# [TASK GOAL]
Line tally for the word "DANDI": count the lines below that contain it and reply with the number alone.

# [EXERCISE INPUTS]
··········
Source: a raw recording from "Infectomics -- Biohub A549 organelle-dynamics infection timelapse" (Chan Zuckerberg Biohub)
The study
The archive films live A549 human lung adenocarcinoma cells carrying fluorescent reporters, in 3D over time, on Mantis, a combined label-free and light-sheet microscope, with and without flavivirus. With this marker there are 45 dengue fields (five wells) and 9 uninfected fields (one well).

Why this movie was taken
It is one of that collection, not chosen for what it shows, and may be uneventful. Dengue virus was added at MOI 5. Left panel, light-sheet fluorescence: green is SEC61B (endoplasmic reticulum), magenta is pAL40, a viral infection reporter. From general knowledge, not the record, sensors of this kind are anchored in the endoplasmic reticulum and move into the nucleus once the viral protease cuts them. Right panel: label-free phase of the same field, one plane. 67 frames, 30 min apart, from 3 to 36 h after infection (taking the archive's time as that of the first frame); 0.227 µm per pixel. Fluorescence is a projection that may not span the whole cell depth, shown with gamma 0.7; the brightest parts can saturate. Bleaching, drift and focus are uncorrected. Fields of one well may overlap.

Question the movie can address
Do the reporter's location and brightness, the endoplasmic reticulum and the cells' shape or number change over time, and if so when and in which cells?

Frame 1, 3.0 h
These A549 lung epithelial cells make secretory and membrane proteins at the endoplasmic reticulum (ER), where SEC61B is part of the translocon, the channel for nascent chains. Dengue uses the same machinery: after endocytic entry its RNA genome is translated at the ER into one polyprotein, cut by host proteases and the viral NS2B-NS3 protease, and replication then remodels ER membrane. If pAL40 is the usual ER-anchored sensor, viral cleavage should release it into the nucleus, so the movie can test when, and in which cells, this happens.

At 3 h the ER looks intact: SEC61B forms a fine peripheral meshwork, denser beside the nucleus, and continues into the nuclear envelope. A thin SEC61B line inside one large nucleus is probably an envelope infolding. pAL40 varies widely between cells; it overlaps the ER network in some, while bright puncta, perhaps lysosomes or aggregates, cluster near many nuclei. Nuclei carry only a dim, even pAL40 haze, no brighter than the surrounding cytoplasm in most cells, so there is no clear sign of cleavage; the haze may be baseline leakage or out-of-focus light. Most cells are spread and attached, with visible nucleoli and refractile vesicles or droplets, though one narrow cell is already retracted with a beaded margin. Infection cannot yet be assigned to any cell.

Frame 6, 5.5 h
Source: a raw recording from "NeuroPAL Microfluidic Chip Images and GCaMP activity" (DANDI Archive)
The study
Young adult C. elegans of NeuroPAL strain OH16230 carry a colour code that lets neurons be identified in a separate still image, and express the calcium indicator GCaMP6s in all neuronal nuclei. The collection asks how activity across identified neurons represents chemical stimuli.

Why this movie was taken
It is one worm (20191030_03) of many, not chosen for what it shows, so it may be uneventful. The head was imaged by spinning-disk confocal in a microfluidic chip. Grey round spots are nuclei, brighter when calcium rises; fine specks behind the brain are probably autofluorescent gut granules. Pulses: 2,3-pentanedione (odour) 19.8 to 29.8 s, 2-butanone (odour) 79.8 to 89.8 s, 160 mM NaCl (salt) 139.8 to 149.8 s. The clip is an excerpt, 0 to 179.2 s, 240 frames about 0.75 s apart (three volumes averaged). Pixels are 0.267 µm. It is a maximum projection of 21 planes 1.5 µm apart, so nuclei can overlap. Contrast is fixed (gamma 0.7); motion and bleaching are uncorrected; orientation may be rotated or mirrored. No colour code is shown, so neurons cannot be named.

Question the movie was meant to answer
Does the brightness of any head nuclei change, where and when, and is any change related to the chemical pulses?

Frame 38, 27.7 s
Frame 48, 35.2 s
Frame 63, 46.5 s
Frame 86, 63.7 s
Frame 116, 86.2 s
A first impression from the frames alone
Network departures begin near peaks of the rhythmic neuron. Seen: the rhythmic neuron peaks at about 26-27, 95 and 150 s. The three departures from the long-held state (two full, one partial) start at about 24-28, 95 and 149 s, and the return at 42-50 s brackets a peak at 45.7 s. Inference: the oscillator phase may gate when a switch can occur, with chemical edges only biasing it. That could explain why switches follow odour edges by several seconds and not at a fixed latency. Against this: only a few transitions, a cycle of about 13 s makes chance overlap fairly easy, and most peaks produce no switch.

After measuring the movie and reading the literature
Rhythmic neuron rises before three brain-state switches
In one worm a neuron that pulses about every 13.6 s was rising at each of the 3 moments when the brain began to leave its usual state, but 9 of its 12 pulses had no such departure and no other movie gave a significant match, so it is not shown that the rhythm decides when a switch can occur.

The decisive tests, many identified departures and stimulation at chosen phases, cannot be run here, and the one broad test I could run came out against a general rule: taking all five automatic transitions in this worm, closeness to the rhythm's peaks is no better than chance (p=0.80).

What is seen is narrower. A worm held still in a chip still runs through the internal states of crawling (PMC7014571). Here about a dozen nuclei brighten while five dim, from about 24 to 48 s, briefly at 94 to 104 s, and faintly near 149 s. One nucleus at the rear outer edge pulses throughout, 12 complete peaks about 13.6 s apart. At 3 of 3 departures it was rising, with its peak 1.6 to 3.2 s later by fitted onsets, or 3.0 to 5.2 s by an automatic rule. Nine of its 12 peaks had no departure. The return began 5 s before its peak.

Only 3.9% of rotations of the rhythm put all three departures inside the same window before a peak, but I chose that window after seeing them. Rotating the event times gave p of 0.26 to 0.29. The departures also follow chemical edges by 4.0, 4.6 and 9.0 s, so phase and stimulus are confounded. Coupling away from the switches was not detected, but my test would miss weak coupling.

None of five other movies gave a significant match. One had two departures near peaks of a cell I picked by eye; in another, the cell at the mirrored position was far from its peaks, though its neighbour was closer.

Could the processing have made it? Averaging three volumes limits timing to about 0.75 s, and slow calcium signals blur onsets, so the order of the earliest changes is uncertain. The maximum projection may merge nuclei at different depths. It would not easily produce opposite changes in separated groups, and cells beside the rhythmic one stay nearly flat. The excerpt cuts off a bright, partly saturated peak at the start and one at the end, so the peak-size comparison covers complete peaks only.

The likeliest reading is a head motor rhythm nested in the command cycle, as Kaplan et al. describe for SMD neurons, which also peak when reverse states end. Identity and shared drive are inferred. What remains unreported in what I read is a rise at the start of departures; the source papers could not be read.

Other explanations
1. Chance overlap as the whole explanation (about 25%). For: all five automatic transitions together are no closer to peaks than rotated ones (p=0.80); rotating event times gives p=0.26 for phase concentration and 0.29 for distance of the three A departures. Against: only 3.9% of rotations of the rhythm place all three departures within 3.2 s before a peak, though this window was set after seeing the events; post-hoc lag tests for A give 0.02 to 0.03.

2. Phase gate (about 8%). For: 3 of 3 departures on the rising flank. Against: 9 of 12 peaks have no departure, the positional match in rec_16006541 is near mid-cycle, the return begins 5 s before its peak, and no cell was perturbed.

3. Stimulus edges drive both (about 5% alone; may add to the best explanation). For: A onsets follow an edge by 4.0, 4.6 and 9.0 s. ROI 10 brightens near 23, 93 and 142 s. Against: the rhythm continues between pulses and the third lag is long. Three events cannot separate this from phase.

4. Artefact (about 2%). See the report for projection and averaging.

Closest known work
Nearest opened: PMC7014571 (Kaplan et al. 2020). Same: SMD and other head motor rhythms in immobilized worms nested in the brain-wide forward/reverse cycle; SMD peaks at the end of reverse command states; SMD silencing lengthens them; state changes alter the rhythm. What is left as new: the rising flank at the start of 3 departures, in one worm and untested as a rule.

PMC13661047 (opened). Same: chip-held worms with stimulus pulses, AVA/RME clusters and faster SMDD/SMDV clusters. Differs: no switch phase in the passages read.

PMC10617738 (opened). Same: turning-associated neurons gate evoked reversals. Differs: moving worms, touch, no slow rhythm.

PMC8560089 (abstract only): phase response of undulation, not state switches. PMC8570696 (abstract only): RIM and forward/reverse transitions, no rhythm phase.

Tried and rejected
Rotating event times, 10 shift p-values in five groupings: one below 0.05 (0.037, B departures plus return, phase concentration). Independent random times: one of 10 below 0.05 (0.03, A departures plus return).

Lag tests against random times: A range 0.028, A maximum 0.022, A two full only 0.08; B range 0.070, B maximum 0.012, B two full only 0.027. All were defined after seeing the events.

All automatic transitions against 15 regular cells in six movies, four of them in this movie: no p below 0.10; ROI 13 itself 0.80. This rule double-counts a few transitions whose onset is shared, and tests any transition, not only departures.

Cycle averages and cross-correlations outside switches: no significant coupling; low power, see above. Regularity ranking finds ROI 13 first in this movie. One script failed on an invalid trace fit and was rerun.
··········
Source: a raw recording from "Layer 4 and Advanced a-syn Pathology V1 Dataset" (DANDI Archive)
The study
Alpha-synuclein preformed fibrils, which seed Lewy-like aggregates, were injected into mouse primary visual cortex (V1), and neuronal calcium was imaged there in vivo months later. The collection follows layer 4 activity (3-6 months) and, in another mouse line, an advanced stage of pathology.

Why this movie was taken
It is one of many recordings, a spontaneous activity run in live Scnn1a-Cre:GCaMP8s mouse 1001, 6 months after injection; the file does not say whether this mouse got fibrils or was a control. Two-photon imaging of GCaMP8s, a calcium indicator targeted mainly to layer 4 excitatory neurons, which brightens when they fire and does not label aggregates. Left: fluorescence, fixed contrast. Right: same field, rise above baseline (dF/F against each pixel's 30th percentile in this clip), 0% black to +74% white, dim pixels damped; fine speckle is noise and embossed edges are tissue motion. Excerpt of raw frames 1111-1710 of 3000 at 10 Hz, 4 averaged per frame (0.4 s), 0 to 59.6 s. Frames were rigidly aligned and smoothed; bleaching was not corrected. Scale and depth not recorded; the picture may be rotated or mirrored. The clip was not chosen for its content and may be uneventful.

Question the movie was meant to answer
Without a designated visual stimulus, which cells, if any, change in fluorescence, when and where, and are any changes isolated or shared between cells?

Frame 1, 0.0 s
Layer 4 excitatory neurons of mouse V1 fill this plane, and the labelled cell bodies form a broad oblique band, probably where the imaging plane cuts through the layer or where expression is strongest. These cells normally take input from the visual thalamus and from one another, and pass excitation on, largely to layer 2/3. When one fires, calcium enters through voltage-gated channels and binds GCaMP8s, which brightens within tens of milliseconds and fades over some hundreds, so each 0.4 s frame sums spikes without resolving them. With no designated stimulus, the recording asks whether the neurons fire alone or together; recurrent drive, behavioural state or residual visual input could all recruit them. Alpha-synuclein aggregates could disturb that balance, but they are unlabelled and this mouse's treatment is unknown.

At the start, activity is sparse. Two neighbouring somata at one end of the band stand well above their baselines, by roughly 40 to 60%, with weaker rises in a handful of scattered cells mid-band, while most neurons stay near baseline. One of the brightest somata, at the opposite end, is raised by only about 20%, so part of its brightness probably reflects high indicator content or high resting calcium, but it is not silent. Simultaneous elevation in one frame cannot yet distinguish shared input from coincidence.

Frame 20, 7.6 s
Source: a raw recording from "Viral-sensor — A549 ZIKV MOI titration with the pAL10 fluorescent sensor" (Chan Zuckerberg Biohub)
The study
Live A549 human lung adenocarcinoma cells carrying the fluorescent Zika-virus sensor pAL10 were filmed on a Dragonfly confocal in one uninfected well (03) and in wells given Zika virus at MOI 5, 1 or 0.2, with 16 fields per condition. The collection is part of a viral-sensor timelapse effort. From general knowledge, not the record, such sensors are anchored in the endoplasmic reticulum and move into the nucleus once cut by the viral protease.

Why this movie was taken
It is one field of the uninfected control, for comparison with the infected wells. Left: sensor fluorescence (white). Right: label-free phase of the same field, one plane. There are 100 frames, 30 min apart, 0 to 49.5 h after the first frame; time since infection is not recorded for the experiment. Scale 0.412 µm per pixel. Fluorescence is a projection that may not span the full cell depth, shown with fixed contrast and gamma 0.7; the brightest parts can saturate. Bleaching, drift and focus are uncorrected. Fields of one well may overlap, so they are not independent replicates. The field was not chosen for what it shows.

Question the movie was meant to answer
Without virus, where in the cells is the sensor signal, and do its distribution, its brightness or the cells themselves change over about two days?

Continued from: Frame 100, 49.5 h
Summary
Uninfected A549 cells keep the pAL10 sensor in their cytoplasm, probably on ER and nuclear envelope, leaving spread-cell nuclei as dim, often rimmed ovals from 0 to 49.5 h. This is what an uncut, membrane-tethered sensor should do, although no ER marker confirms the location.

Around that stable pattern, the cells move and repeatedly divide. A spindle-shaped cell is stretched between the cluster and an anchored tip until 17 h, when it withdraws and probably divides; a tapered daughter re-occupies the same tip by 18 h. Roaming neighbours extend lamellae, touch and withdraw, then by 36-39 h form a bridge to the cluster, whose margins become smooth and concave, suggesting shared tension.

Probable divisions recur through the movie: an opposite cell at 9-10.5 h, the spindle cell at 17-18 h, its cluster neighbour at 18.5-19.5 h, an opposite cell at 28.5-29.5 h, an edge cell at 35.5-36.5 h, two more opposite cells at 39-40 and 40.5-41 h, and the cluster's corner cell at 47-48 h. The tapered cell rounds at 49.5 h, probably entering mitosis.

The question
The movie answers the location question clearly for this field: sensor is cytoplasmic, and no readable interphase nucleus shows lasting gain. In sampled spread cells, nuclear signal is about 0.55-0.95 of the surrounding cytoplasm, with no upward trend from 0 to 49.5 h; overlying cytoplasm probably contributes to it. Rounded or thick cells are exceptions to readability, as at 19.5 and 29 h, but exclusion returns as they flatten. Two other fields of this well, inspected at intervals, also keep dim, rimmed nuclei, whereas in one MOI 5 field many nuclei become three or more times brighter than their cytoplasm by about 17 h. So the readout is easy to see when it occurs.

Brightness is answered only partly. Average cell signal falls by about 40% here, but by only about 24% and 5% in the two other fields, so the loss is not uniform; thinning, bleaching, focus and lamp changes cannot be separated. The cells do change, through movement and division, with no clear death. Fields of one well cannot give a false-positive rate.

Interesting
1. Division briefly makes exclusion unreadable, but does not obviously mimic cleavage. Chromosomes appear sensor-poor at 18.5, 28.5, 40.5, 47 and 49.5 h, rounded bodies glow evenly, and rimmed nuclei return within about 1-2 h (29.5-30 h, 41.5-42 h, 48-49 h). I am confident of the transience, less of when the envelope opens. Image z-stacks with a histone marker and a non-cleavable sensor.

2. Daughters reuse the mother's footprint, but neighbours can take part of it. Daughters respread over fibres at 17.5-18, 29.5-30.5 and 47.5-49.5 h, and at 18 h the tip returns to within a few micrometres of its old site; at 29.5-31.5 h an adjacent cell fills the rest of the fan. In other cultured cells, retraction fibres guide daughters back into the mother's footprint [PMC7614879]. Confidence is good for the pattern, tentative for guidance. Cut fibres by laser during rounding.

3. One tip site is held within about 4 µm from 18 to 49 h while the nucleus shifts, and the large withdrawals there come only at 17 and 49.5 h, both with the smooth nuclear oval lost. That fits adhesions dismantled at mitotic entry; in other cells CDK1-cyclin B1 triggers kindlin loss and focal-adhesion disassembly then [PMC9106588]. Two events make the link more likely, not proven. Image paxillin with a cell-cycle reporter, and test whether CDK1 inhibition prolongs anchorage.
··········
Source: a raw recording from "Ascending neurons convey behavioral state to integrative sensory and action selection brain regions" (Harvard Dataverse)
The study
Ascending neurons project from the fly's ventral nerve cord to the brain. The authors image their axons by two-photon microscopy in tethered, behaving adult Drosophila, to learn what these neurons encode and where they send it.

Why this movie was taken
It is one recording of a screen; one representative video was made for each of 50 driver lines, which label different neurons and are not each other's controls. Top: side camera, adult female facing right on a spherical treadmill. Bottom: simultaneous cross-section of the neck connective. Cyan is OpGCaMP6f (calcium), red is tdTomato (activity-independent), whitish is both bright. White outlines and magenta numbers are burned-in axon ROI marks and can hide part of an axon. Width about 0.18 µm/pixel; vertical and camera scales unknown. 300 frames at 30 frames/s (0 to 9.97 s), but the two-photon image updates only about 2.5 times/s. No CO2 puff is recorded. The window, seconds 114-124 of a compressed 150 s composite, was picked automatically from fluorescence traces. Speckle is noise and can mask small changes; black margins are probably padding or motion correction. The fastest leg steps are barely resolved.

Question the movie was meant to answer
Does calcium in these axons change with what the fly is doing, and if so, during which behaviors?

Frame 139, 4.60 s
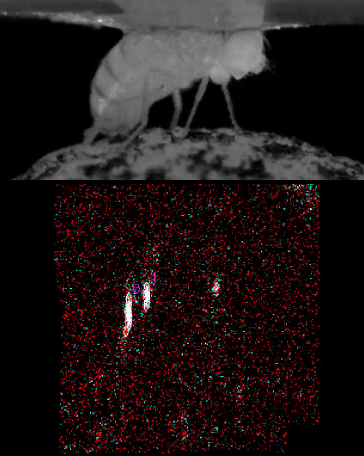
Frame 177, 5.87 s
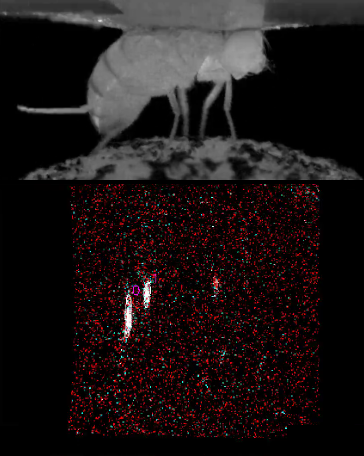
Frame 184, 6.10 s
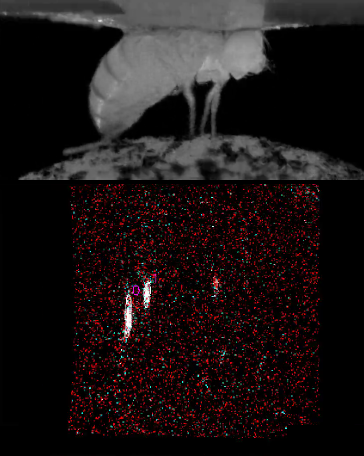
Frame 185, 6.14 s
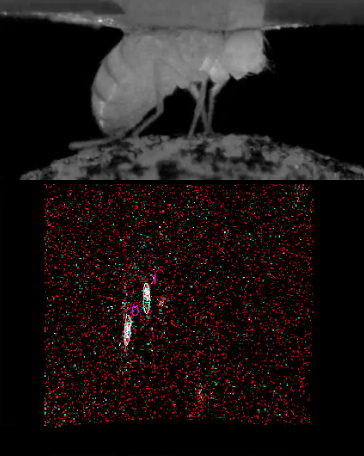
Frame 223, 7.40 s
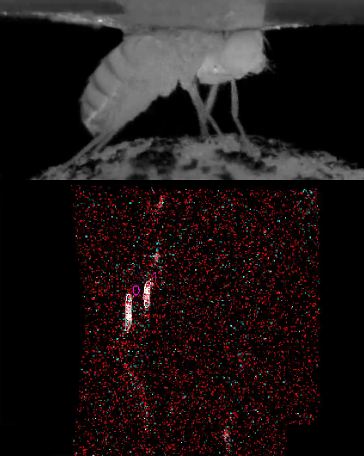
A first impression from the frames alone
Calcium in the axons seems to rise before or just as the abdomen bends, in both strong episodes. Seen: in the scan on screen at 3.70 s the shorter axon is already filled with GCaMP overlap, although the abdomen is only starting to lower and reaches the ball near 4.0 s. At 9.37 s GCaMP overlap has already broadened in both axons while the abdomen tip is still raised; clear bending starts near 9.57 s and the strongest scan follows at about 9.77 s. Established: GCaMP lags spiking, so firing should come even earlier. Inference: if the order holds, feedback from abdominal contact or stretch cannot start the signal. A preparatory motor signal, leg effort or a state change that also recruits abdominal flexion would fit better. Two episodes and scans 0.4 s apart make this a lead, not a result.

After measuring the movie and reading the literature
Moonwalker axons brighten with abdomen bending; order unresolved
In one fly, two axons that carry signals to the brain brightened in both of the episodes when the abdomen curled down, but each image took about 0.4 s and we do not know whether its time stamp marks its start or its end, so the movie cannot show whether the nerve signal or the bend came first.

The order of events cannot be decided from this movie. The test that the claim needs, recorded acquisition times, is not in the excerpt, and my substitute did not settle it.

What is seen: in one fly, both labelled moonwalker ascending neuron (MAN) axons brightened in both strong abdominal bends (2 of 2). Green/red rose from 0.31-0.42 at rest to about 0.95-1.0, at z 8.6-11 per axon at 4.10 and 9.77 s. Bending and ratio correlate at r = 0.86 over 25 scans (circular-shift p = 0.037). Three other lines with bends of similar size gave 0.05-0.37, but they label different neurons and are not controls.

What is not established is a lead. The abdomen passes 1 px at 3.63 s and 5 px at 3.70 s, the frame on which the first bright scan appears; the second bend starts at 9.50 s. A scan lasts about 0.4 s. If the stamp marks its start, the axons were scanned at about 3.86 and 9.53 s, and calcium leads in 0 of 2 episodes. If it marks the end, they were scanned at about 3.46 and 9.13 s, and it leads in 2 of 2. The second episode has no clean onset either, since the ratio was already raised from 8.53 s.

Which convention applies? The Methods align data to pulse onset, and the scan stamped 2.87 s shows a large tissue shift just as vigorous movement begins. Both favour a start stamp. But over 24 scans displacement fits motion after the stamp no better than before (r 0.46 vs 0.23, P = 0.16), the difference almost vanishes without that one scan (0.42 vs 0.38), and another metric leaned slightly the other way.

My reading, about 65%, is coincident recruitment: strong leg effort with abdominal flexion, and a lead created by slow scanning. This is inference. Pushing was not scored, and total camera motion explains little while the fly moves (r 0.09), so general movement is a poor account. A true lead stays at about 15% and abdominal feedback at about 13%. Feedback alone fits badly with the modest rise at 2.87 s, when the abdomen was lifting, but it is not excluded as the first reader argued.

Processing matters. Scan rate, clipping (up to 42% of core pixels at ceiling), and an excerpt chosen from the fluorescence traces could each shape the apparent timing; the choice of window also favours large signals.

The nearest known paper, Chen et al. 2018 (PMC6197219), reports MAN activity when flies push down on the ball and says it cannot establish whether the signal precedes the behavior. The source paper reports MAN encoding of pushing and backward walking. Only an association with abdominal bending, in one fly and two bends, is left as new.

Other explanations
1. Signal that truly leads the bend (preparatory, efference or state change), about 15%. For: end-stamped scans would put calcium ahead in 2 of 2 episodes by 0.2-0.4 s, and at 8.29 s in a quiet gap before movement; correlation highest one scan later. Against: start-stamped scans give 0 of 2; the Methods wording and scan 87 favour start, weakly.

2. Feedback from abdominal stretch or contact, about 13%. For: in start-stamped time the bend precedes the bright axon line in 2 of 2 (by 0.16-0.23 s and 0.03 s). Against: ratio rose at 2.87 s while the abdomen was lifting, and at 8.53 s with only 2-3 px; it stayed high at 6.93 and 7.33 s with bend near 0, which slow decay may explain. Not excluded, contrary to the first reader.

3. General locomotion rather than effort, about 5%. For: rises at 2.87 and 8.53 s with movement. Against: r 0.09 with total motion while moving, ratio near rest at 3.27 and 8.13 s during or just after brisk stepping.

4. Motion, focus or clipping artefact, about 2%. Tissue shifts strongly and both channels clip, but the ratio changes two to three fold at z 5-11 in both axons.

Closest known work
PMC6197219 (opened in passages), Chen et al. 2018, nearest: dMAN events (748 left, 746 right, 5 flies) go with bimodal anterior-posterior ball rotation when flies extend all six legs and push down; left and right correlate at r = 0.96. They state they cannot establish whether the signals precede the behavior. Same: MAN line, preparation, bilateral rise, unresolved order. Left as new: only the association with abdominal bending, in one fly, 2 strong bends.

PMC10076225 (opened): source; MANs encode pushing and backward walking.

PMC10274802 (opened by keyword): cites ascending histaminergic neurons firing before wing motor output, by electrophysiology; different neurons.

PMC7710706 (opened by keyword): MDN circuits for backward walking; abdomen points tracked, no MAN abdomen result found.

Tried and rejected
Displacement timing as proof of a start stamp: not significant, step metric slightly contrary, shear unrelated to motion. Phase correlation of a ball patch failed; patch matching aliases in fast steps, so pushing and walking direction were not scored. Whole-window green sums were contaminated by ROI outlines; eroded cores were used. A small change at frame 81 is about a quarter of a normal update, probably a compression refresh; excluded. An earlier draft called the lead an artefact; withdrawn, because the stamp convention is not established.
··········
# [RESPONSE FOR THIS EXERCISE]
2